I hope today is a very big day for provincial and rural New Zealand. ‘Groundswell’ is what they are calling it.
The protest is up and down the streets of this fine country by tractor and ute.
Basically, it's designed to send a message to Wellington that the rural dweller has had enough, and you can't simply ride rough shod over a significant proportion of the country without some blow back.
The Ute Tax has been the final straw, but it's been over three years coming. The Labour Party, sadly, is not a rural party and it shows.
Damien O'Connor aside, they are made up of people from unions, libraries, and tertiary study. The fact the Prime Minister talked so eloquently of the new electric ute exposed all you needed to see about a person who literally doesn’t have a clue.
A tax on a group of people who have no alternative for transport, I.E there are no EVs to do what they do for a living, is an astonishing insult. And Jacinda Ardern trying to explain how they looked for a carve out means nothing, given they didn’t get one.

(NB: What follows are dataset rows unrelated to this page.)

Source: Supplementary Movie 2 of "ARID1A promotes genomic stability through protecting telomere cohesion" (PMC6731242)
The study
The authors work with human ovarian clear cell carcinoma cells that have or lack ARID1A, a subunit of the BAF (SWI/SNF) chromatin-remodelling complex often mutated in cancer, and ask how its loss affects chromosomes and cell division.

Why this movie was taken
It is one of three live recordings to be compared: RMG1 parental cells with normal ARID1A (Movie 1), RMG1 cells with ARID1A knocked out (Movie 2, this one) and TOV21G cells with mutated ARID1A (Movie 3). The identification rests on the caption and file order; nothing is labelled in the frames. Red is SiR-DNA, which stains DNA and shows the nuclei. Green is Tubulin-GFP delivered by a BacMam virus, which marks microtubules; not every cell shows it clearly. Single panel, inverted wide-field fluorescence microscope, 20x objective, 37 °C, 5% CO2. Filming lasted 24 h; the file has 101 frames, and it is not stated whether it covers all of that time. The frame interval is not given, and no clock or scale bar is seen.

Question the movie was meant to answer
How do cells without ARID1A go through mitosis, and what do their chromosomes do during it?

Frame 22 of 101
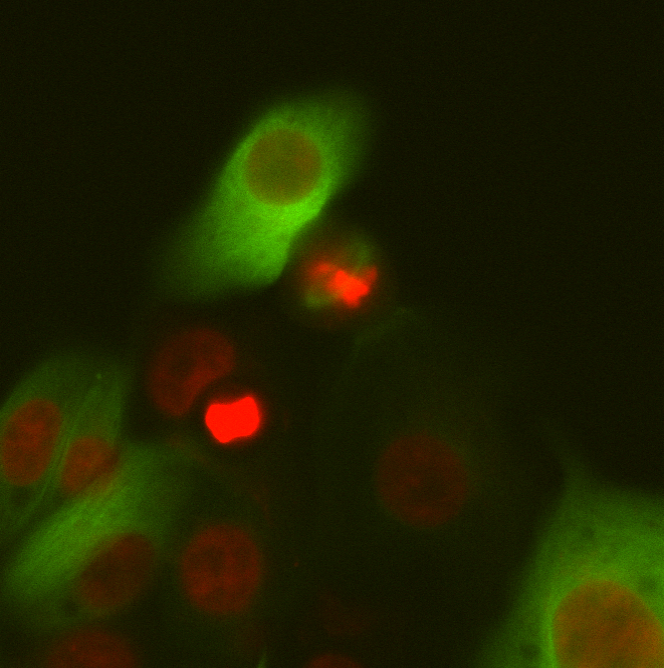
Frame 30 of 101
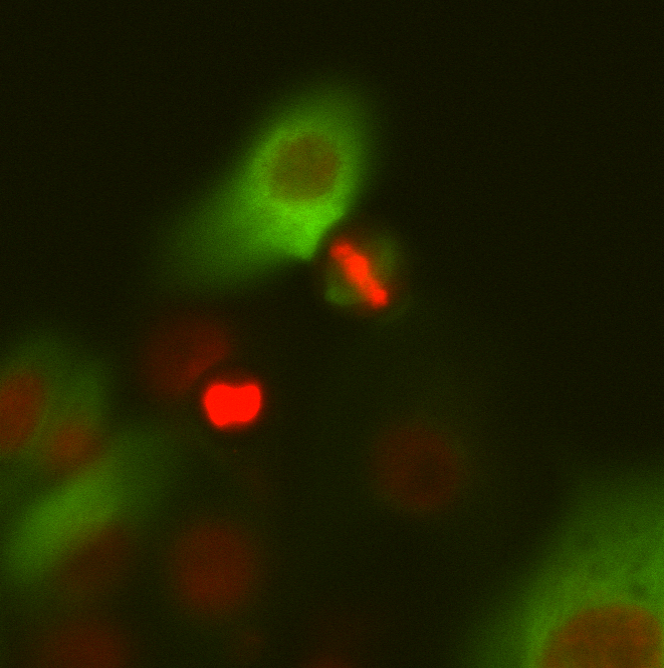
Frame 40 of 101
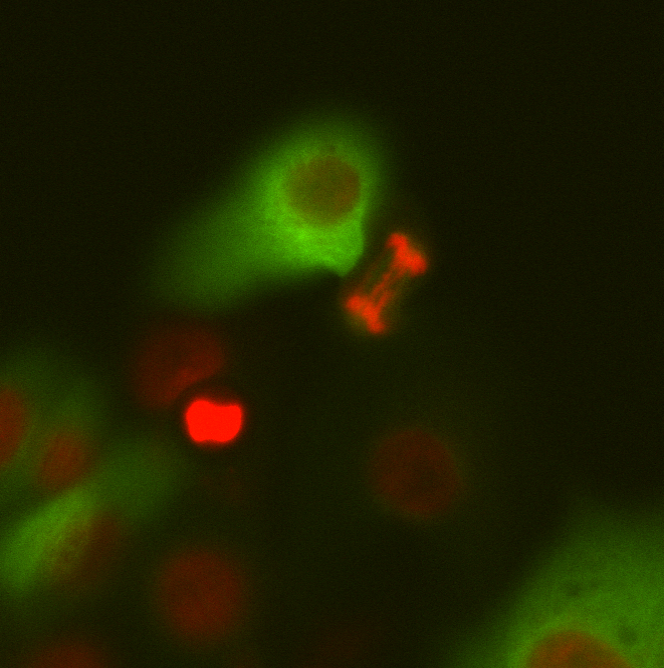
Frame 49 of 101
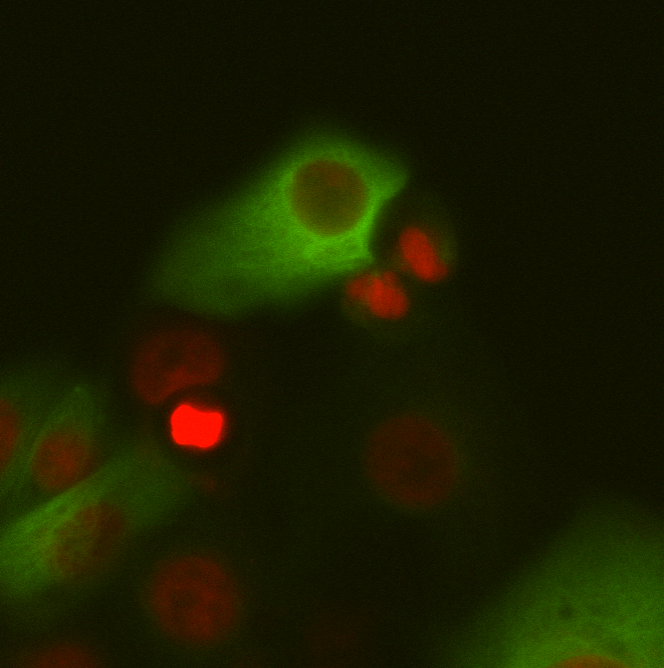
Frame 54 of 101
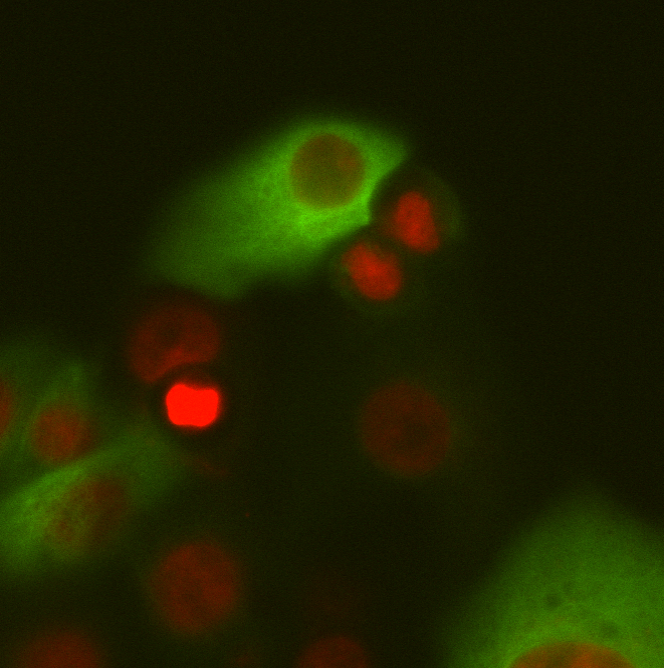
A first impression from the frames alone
Several separate DNA threads join the sister sets from the start of anaphase. Seen: by frames 37-38 SiR-DNA spans the gap. At frame 40 at least two roughly parallel, partly beaded threads run nearly the full distance between the sets, with darker space between them, and at 41 they are drawn into one waist. Inference: several threads at different places across the plate suggest several chromosomes whose sisters remain joined, perhaps toward the arm ends, rather than one lagging chromosome. Known: unresolved intertwining, residual cohesion and fused telomeres can each do this, and BAF assists topoisomerase IIα. If the threads end in telomere signals, ARID1A loss would probably act on chromosome ends; if they are centromeric, on untangling. SiR-DNA under light is a strong rival explanation, and this is a single division.

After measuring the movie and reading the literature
Several DNA threads tie separating chromosome sets together
In one dividing cancer cell thought to lack ARID1A, two or three DNA threads stretch between the separating chromosome sets for a few minutes; the paper already shows this moment as a chromosome defect, and the movie cannot tell gene loss from harm by the dye and light.

The cause of these threads is untested and cannot be tested from this movie: there are no telomere, centromere or PICH markers, no cells without SiR-DNA, and one knockout division.

What is seen is real. When a cell divides, the two chromosome sets should come fully apart. In frame 40, the sharpest anaphase frame, profiles across the gap find a strong strand and a faint one about 16 px away at 7 of 7 positions, and a third at 4 of 7. They are not spindle leaking into the red channel (correlation with green -0.26). The gap stays bright through frame 41 and drops by frame 42. "From the start of anaphase" is not shown, because frame 36 is out of focus.

How special is it? No other anaphase (0 of 5, in 4 usable movies) has such bright full-length threads. But the same test finds two fainter gap strands in the TOV21G cell, for one or two frames, and in one of two parental cells, in the movie's last frame. That parental cell counts against tying multiple threads to ARID1A loss, although it is at an earlier stage. The other parental cell is clean at all three separations measured. The wild-type STAG1 rescue also has gap signal.

The sets part to about 64 px, draw in to 56-60 px, then separate again to 76-84 px. One parental cell reaches 95 px directly. Since the approach follows the loss of visible threads, it is weak evidence for a tether.

The paper already reports this. Fig. 3l prints this cell, by eye at frame 40, with an arrow, and Fig. 3d shows a two-stranded bridge in a fixed knockout cell. Fixed-cell counts in RMG1 and OVCA429, with rescue, support a link between ARID1A loss and bridges that does not rest on SiR-DNA. HCT116 cells show the same with less chromatin-bound TOP2A.

The dye is the main rival. SiR-DNA imaged with far-red light every 2 min gave severe bridges in 48-66% of RPE-1 and U2OS cells. The interval here is about 2 min by inference from Fig. 3l, with dose and light not stated in the passages read. I put dye and light, as cause or contributor, at about 50%, ARID1A loss alone at 35%, and an ordinary bridge or trailing arms at 15%. The first reader's caution about SiR-DNA was sound. The result is a published bridge with an unexcluded confound; only the strand count and timing in one cell are added.

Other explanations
(1) ARID1A loss without help from the dye, about 35%. For: fixed knockout RMG1 have about 13-16% bridges against 1-2% in parental; OVCA429 about 15% against under 1%; STAG1 or ARID1A re-expression lowers them (Figs 3b, 5i, Supp. 3a; Supp. 2p by legend and text). Against: one selected cell; gap strands in a parental cell too. Telomere origin: TRF1 dots lie on a bridge in Fig. 3d, but dots are scattered over the field. TOP2A origin: PMC5159945. Untested in this cell. (2) Ordinary bridge or trailing arms, about 15%. For: strands in the parental cell and TOV21G soon after splitting. Against: here the gap stays at 0.70-0.75 of set brightness at 62-64 px, whereas TOV21G is 0.42 at 62 px. (3) Tubulin leaking into red, under 1%: rejected by a check. (4) Defocus or compression, about 1%: rejected, strands are clearest in the sharpest frame. (5) A single lagging chromosome: rejected at frame 40 by two strands about 16 px apart in 7 of 7 profiles.

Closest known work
Nearest: PMC6731242 (source, opened), same cell and frame with an arrow. Left as new: only the strand count, about 6-8 min of gap signal and the separation trace in one cell. PMC10509460 (opened): severe, mainly non-centromeric SiR-DNA plus light bridges at 2-min intervals with impaired spindle elongation; other cell lines, known dose, spinning disk, no ARID1A comparison. PMC5159945 (opened): ARID1A-null HCT116 have less chromatin-bound TOP2A and more anaphase bridges; fixed cells. PMC7276528 and PMC7464157: search abstracts only.

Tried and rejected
Tubulin bleed-through and focus artefact rejected. Repeated frames: not apparent in main frames 33-48; Movies 5 and 6 repeat each image 10 times. My first claim that other movies lack several threads was too strong: weaker pairs exist in TOV21G and one parental cell. My first reading of the stalled separation as a tether is weakened: the daughters separate again later. The automatic gap ratio fails in some control frames (Movie 1 frame 47, Movie 3 frame 24). Dye load: inconclusive; dim interphase nuclei are about 50-60 in both movies, the parental mitotic sets read lower than the knockout's (65-112 against 123-161), and display scaling is unknown. The previous phrase about ARID1A status of RPE-1 and U2OS is withdrawn; I did not check it. Breakage and retraction of the threads after frame 41 cannot be told apart.

They then got further insulted by people like Michael Wood and Julie Anne Genter, who said utes were to be found mainly in cities anyway and are really just ego extensions for blokes.
But overall, it's been a mess around freshwater, fencing, land use, nitrate, He Puapua, Significant Natural Areas, pugging, slopes, paperwork and irrigation.
It's been an avalanche of Wellington telling farming, basically, they're not liked, and they need to do things differently. Consultation has been minimal and things like He Puapua have had no consultation at all. Not now, and certainly not during the election.
The one fault rural New Zealand has made, given their anger, is too many voted for Labour last September. Southland, of all places, went red.
A lot of people have to own up to that. If you voted for Labour and yet hate them, you've got no one to blame but yourself; you have got what you voted for.
And to the Government's credit, some of that weird stuff around pugging, slopes, and rain at different times of the year has been stalled, because even they recognised what a shambles it was.
But overall, rural New Zealand has every right to be aggrieved, especially given the value they bring to all our lives, given what they grow and sell for this country.
Numbers count, I hope the turnout is massive. And, although I am not holding my breath, I hope the government see it, take it on board, and tidy their act up. Rural New Zealand deserves a hell of a lot better.
Mike Hosking is a New Zealand television and radio broadcaster. He currently hosts The Mike Hosking Breakfast show on NewstalkZB on weekday mornings.
3 comments:
Hopefully the farmers (and nurses) have set an example to all NZders. Namely, that large protests get headline news attention, even from our woke MSM.
When it comes to He Puapua and the racist agenda it embodies then having feet on the street is no better way to tell a government they need to back off and pull their head in.
Maybe this protest thing will catch on amongst the vast majority instead of the loud, extreme minority.
"Numbers count, I hope the turnout is massive."
I was hoping the same Mike. I was blown away by the turnout ...much than I could have dreamt of. Well done to the organisers, the farming and tradie communities and just as importantly all those ordinary folk who turned to support those in the rallies.
I saw a comment online last night lamenting the rallies because he was sure the farmers could "transition holistically". I would love to know what that means.
To "transition holistically" is just political BS that demonstrates that the people making the rules have never come home from work with dirt under their fingernails. They have a theoretical "world view" that is a very long distance from the reality that is driving our economy. Socialist ideology does not pay for health, education, roads, and all of the other things like welfare payments to those who are not in genuine need and $2m to the Mongrel Mob.